Er öffnete die Tür und ließ Emily und, was Emily peinlich war, auch Levin herein und führte sie in sein Zimmer. Seine Mitbewohner waren zum Glück nicht zu Hause, da sie ihre Semesterferien woanders verbrachten, sodass sie sich wenigstens nicht auch noch dafür schuldig fühlte, sie ebenfalls aus dem Bett geklingelt zu haben.
Emily setzte sich auf Chris Bett, wo Levin sich zu ihrer Empörung neben ihr niederließ. Chris hob die Augenbrauen, sagte jedoch nichts und sank in seinen Sessel.
"Emily, was ist passiert?" Er schien beschlossen zu haben, Levin, der sich entspannt zurückgelehnt hatte und neugierig seine Umgebung musterte, zu ignorieren.
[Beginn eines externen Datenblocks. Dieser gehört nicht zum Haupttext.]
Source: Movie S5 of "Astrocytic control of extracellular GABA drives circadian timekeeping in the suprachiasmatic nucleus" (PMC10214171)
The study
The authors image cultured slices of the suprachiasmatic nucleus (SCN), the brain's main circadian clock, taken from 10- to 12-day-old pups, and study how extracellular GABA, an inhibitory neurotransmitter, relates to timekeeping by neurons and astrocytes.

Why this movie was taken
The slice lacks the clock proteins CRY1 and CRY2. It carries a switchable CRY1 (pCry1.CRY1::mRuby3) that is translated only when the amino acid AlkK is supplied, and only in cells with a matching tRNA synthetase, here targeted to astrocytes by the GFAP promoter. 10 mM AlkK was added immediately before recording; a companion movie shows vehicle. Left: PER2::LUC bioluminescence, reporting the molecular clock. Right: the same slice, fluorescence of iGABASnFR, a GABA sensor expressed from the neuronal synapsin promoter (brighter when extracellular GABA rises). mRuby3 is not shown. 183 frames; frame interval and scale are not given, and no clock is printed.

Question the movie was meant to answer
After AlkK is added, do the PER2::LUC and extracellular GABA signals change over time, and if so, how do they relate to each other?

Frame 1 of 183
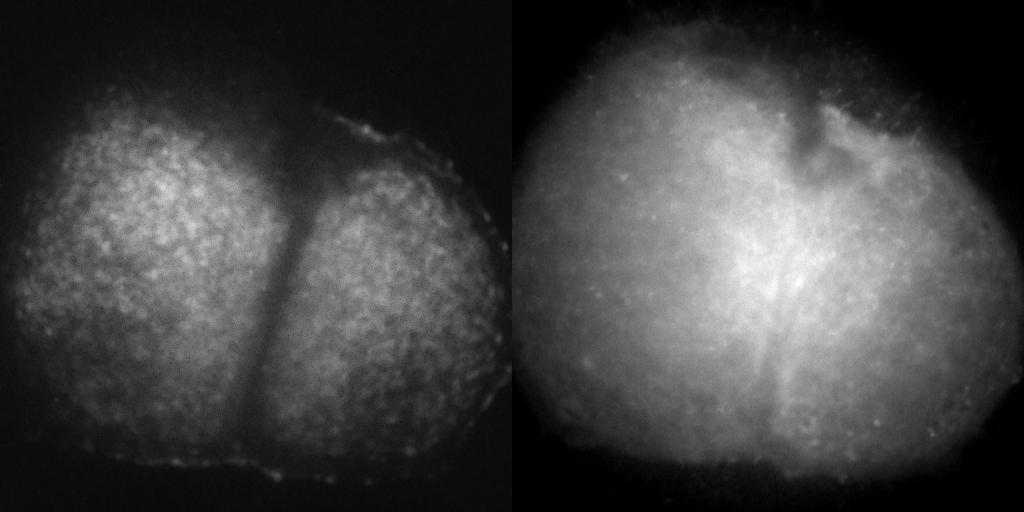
With the slice's molecular clock lacking its main repressors, nothing should yet be closing its feedback loop. In a normal SCN, CLOCK and BMAL1 drive the Per and Cry genes, and PER–CRY complexes return to the nucleus to shut that drive off, giving a cycle of about a day. Neurons, nearly all GABAergic, keep one another in step, while astrocytes run their own clocks and help set extracellular GABA through uptake and release. Without CRY1 and CRY2, Per2 transcription is largely unrepressed, which fits the substantial PER2::LUC glow here in cell-sized spots across both nuclei. The two nuclei are split by a midline strip with little PER2. It is probably fibre- and process-rich tissue, since iGABASnFR crosses it without a break; the third ventricle more likely opens at the dorsal notch above it.

AlkK has just been added, so astrocytes can begin translating CRY1; little has probably accumulated. The test is whether a loop restored in astrocytes alone can organise PER2 across the tissue and make GABA around neurons rise and fall.

The iGABASnFR signal is smooth because the sensor sits on neuronal surfaces throughout the neuropil, and it is strongest medially, where the nuclei meet. That gradient may reflect sensor expression or tissue thickness as much as GABA, so only changes over time will be informative. One frame cannot show whether either signal is rhythmic.

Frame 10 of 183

"Ich- Es ist kompliziert", begann sie und erzählte ihm, was alles passiert war, seit sie seine Wohnung verlassen hatte, wobei sie jedoch versuchte es nicht so seltsam wirken zu lassen, dass Levin immer plötzlich aufgetaucht war. Für Chris musste es sich so anhören, als wäre Levin die ganze Zeit bei ihr gewesen. Auch nicht viel besser. Chris sah sie für ein paar Augenblicke nur an.
"Aber dir geht es soweit gut?" Besorgt musterte er sie und Emily fielen wieder die ganzen kleinen Kratzer und die aufgeplatzte Lippe in ihrem Gesicht ein. Sie nickte.
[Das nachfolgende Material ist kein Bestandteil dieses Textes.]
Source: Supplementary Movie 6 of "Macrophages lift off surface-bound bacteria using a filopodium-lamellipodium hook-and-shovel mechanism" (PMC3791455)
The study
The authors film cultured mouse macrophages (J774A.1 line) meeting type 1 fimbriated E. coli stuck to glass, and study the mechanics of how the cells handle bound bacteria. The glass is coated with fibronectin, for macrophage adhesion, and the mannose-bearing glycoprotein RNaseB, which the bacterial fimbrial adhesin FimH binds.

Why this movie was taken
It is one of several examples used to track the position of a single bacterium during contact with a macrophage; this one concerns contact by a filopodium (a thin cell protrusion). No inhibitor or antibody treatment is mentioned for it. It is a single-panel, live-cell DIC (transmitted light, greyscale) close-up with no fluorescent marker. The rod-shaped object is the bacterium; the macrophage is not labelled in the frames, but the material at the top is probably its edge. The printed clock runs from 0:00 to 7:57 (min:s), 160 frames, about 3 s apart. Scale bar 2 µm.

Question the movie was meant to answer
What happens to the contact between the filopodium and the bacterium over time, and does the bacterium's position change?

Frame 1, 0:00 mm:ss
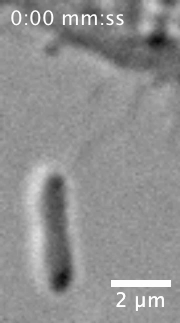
A macrophage is reaching toward an E. coli cell that is stuck to the glass but not yet touched by the main cell body. The bacterium, a rod about 4 µm long, is probably held by many FimH–mannose bonds between its type 1 fimbriae and the RNaseB coating, while the macrophage grips fibronectin, typically through integrins. To take up this prey the cell must bind it and also break it off the surface. FimH makes that harder, because in other work it forms catch bonds that hold longer under tension.

Filopodia are thin membrane fingers around parallel actin bundles. They extend by polymerization at the tip and can pull when actin flows rearward, with myosin often contributing. The movie asks whether one such finger can keep its hold and shift an anchored bacterium.

At the start, the macrophage's thick edge lies roughly 3 µm or more from the nearer bacterial pole. A very faint, slightly bent process crosses most of that gap and ends at or just short of this pole, so a filopodium has probably arrived already; a shorter streak beside it may be another. Contrast is too low to confirm binding, and one frame cannot show force. The rod's present position and tilt are the reference for any later pull.

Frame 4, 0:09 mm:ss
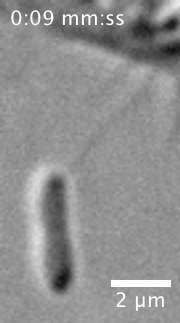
The macrophage is remodelling its edge within seconds, while the bacterium stays held in place. The small knob at one end of the edge disappears within about 3 s, the nearby margin draws back by a few tenths of a micrometre, and folds deeper in the cell sharpen and shift. This looks like ruffling, probably driven by actin assembly and rearward flow.

The faint filopodium persists across the gap. Its initial kink near the base has mostly smoothed out by 0:03, and by 0:09 the shaft has swung slightly sideways, still ending beside the near pole. The shorter streak fades, so it may have retracted or left focus.

Straightening could mean the shaft is being pulled taut between the cell and a bound tip, but a free filopodium swinging with its moving base would look similar. The rod has not measurably moved or tilted, so any pull has not yet overcome its attachment to the glass.

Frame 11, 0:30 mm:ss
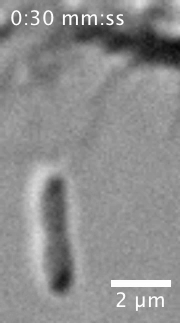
The macrophage is thickening its edge and sending out new membrane, while the filopodium keeps reaching toward the bacterium. From about 0:12, a very faint curved front spreads from the margin to one side of the filopodium, probably the rim of a thin ruffle driven by branched actin. By 0:24–0:27 it lies only about 1 µm from the near pole, and a denser, irregular flap has formed behind it. The nearby edge gathers into a dense, sharply bent band by 0:30, suggesting that cell material is piling up or folding there, though a focus change could add contrast.

The filopodium's root has shifted sideways by about 1 µm, mostly between 0:24 and 0:27, and is now broader and more distinct. The ruffle's rim sweeps up to the shaft at the same time, so part of this root may be ruffle margin rather than filopodium. The far end stays beside the near pole through 0:27, so the shaft pivots about that end. This favours a held tip, but the tip could be gripping the glass rather than FimH. At 0:30 the last stretch is barely resolved, which is not enough to call detachment.

The rod keeps its position and tilt, so its surface bonds still withstand any pull.

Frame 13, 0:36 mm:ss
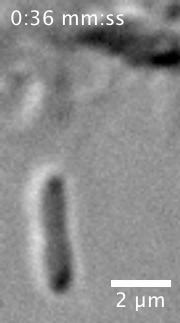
The macrophage is now pushing a broader sheet of membrane toward the bacterium beside its thin filopodium. The faint flap noted earlier becomes a folded protrusion, with ridges running toward the rod by 0:33 and sharpening by 0:36. Its front gains roughly 1 µm in 6 s and stops about 1.5 µm short of the near pole. That is fast for steady growth of a lamellipodium, so a ruffle unfolding or dropping into focus probably contributes, on top of branched actin assembly.

The filopodium is still there at 0:33, a straight shaft running from the thick edge to beside the near pole, so its faintness at 0:30 was not detachment. By 0:36 its basal half is hard to trace and only a faint outer stretch remains. The spreading sheet may be absorbing the base, or the shaft may have slackened or left focus.

The rod keeps its position and tilt, so its anchorage still holds.

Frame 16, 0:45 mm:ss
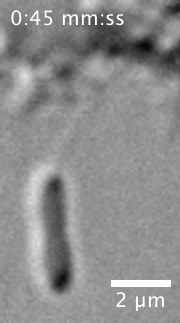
The macrophage's ruffle folds up and then partly collapses instead of advancing on the bacterium. Within 6 s one ridge lengthens from about 1.5 to 2.5 µm. By 0:42 it has tilted so that it points to one side of the rod, and by 0:45 it has broken into shorter folds and small dense knots. The front of the sheet is still roughly 2 µm from the near pole, with no net gain. A ruffle lifting and folding back without gripping the glass could do this, probably as its branched actin turns over. The dense edge band also breaks up, so material there is redistributing or shifting focus.

The filopodium is hard to trace at 0:39, but by 0:45 a faint straight shaft again runs obliquely from the folded sheet to the near pole. Since 0:30 its outer stretch has swung about 0.4 µm across, toward the pole's midline, so the end I treated as a fixed pivot has moved or the true tip lies in the unresolved last stretch. The shaft still reaches the pole, which makes lasting detachment at 0:36 unlikely, but it is weaker evidence for a firmly held tip than before. The rod has not moved or tilted by more than a few hundredths of a micrometre.

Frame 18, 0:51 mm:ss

"Also kann ich hierbleiben? Nur heute Nacht? Also den Rest, der davon noch übrig ist, meine ich." Erwartungsvoll sah sie ihn an und hoffte, obwohl sie sich dabei schäbig fühlte, dass ihre großen Augen auf ihn auch so wirkten, wie sie es scheinbar bei anderen Männern taten. Anziehend kann er mich ja kaum finden. Ich bin doch noch fast ein Kind für ihn, aber vielleicht funktioniert ja deswegen das Kindchenschema. Emily schob bei diesem Gedanken auch noch ihre Unterlippe vor und versuchte zu ignorieren, dass Levin neben ihr leise lachte und sachte den Kopf schüttelte. Chris nickte.
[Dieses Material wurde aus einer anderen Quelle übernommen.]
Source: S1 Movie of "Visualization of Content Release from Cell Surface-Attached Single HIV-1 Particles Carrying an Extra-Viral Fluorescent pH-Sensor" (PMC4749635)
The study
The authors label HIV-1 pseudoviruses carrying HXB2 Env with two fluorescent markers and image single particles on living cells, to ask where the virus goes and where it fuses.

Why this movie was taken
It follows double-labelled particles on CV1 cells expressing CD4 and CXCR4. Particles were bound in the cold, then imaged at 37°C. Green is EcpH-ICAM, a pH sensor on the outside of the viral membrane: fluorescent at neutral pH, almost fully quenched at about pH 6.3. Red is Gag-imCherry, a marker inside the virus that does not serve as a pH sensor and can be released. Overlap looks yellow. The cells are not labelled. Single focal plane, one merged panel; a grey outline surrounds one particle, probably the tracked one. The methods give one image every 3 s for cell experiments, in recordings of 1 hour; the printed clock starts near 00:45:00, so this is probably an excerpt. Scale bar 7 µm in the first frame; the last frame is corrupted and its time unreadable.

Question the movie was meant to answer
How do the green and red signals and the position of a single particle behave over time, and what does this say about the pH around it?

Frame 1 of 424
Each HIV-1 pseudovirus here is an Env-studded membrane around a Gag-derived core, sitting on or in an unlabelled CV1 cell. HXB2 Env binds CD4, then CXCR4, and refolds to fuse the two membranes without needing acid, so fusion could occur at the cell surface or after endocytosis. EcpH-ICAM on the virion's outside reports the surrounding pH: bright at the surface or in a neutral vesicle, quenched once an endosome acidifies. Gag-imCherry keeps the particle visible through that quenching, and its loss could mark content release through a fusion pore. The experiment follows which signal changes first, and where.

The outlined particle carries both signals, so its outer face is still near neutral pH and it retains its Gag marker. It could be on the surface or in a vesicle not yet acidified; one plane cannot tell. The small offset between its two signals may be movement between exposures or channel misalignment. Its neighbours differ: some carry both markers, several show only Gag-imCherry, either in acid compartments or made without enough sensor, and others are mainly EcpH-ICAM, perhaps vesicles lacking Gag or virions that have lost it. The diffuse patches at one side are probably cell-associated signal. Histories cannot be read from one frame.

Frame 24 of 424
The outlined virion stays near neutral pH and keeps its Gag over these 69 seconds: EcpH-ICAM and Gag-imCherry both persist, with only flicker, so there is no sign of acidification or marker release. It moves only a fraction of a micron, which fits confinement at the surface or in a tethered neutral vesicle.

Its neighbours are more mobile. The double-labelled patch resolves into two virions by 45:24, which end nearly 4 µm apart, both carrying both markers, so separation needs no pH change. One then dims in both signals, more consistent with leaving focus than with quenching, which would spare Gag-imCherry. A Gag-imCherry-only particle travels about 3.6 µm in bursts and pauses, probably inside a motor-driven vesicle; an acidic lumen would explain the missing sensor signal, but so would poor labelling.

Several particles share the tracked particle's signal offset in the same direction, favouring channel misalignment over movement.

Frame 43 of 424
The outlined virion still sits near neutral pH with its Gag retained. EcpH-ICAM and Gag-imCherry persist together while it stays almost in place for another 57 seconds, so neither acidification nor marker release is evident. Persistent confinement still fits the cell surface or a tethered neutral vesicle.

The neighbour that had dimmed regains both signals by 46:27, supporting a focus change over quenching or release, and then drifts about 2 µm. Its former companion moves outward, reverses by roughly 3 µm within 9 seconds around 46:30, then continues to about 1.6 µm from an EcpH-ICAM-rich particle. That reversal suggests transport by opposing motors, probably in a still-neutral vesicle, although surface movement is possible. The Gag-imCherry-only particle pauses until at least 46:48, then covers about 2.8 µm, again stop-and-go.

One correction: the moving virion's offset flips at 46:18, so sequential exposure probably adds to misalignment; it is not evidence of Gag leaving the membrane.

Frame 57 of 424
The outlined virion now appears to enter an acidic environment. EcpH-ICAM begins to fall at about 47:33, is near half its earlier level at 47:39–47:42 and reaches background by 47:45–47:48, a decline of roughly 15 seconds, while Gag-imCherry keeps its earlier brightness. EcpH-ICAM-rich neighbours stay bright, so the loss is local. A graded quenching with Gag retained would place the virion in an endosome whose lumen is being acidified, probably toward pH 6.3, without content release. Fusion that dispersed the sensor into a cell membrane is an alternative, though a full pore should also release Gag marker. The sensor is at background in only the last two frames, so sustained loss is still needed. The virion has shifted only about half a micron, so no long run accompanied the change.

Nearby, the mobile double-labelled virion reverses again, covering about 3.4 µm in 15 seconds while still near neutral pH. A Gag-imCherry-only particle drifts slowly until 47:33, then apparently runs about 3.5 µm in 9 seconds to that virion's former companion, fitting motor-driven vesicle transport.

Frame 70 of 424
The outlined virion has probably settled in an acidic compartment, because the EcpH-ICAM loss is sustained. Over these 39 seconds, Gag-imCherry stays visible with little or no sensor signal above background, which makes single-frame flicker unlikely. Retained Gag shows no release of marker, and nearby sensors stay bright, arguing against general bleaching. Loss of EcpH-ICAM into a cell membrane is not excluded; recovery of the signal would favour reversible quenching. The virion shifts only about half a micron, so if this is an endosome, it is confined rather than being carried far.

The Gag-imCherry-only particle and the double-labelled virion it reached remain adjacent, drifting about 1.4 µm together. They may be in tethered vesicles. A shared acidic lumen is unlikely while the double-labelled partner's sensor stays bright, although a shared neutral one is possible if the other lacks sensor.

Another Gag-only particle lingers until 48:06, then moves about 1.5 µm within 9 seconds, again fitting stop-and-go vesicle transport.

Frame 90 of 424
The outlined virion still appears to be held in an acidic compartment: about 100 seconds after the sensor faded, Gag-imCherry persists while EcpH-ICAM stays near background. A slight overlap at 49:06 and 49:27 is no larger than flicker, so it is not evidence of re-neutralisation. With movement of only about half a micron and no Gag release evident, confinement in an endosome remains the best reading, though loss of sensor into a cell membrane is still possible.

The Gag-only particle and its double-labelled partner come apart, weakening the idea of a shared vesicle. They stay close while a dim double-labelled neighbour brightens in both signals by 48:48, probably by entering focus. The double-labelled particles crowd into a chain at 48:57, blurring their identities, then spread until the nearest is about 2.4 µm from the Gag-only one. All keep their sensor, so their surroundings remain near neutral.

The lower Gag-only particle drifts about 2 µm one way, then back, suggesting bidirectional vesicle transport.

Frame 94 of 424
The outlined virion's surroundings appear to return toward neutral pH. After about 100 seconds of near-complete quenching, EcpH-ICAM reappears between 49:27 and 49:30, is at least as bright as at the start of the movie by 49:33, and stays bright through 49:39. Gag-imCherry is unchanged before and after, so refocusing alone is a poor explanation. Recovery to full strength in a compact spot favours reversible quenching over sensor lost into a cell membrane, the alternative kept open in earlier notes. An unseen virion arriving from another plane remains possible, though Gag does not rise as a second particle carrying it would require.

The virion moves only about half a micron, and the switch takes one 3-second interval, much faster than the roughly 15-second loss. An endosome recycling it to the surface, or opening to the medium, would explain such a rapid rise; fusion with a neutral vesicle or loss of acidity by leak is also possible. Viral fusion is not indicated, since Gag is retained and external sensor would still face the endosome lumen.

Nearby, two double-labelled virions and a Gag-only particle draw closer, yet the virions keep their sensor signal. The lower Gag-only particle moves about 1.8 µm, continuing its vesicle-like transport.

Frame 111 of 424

"Und…ähm...?" Chris sprach Levin immer noch nicht an, sondern nickte nur in seine Richtung.
"Oh, keine Sorge. Ich habe nicht die Absicht bei dir zu übernachten. Ich wollte Emily lediglich sicher hier abliefern." Mit einem Lächeln, das andere freundlich gefunden hätten, das Emily jedoch Schauer über den Rücken jagte, sah er sie an. Emily erwiderte den Blick gehässig.
"Gute Nacht ihr Zwei", trällerte Levin und verließ, mit einem Zwinkern seines linken Auges für Emily und einem kurzen Winken mit der rechten Hand an Chris, die Wohnung. Emily erwartete, dass Chris sie fragen würde, wer Levin war, woher sie ihn kannte oder etwas in der Art, doch Chris sah sie nur noch einen Moment an und gähnte dann.
"Leg dich ruhig in mein Bett, ich schlafe in Alex Zimmer." Alex war einer von Chris beiden Mitbewohnern. Emily wollte protestieren, doch da ihr keine andere Lösung einfiel, nickte sie nur, zog die Hose, die sie sich über ihre Boxershorts gezogen hatte, aus und legte sich hin. Chris wünschte ihr eine Gute Nacht und verließ, das Licht ausschaltend, sein Zimmer. Für einige Minuten lag Emily hellwach im Bett und bezweifelte, dass sie in der Lage sein würde, einzuschlafen, doch dann überkam sie mit einem Mal eine Welle der Müdigkeit und sie fiel in einen tiefen Schlaf.